What needs to be done
Beginning with the line that holds "Question the movie was meant to answer" and ending with the last line below, please copy every line exactly, add nothing, and leave out the pictures.

[[ Input data, beginning ]]

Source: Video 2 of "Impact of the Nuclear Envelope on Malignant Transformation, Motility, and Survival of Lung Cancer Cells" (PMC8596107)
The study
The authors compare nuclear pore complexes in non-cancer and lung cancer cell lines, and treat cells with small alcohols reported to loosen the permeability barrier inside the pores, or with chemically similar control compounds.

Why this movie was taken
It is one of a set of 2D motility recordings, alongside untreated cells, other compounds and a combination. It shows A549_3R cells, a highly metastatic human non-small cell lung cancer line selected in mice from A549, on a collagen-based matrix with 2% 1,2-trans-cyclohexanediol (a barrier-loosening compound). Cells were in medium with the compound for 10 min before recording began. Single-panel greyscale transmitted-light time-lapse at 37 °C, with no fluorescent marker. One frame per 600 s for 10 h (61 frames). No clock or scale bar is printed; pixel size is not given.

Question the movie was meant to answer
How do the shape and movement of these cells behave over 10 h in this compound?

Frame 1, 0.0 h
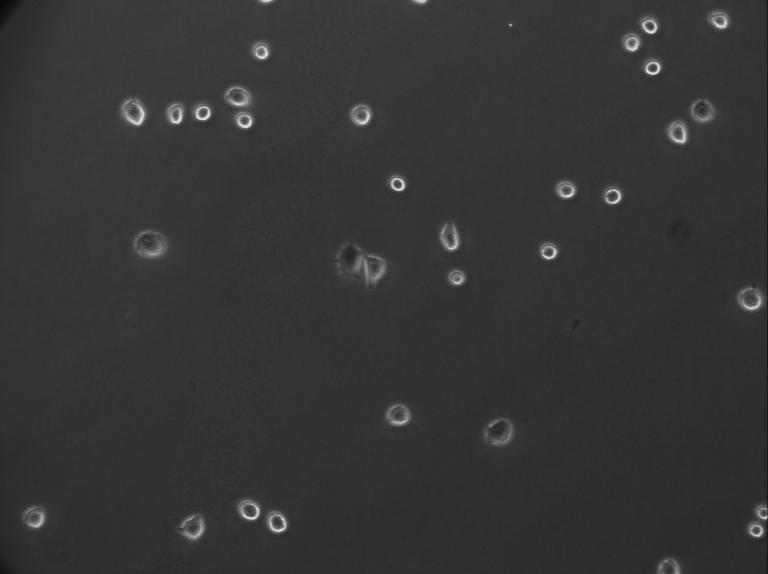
These are A549_3R lung cancer cells, metastatic relatives of A549, sitting mostly as singles on a collagen-based matrix. To crawl, such cells normally grip collagen through integrins, push out a flat lamellipodium by actin polymerisation, and pull the rear forward with myosin. Nuclear pores do not drive this directly, but their FG-nucleoporins form a barrier, held partly by weak hydrophobic contacts, that controls which proteins enter and leave the nucleus. The diol is reported to loosen that barrier. At 2% it may also disturb membranes, adhesions or actin, so movement alone cannot show that pores are the cause.

After about 10 min in compound, most cells are compact and poorly spread: they are rounded and thick enough to give bright phase halos. A minority hold more contact with the matrix, including several broader, dimmer cells, a touching pair with flattened, angular outlines, and a few tapered cells that have some front-rear asymmetry. No cell shows a broad, well-developed lamellipodium. The rounding could be an early retraction caused by the diol or incomplete spreading after plating; without a pre-treatment frame I can't separate these. Whether the cells spread, crawl, stay arrested or die is what the next 10 h should show.

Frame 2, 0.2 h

[[ Input data, end ]]

Result
Question the movie was meant to answer
How do the shape and movement of these cells behave over 10 h in this compound?

Frame 1, 0.0 h
These are A549_3R lung cancer cells, metastatic relatives of A549, sitting mostly as singles on a collagen-based matrix. To crawl, such cells normally grip collagen through integrins, push out a flat lamellipodium by actin polymerisation, and pull the rear forward with myosin. Nuclear pores do not drive this directly, but their FG-nucleoporins form a barrier, held partly by weak hydrophobic contacts, that controls which proteins enter and leave the nucleus. The diol is reported to loosen that barrier. At 2% it may also disturb membranes, adhesions or actin, so movement alone cannot show that pores are the cause.

After about 10 min in compound, most cells are compact and poorly spread: they are rounded and thick enough to give bright phase halos. A minority hold more contact with the matrix, including several broader, dimmer cells, a touching pair with flattened, angular outlines, and a few tapered cells that have some front-rear asymmetry. No cell shows a broad, well-developed lamellipodium. The rounding could be an early retraction caused by the diol or incomplete spreading after plating; without a pre-treatment frame I can't separate these. Whether the cells spread, crawl, stay arrested or die is what the next 10 h should show.

Frame 2, 0.2 h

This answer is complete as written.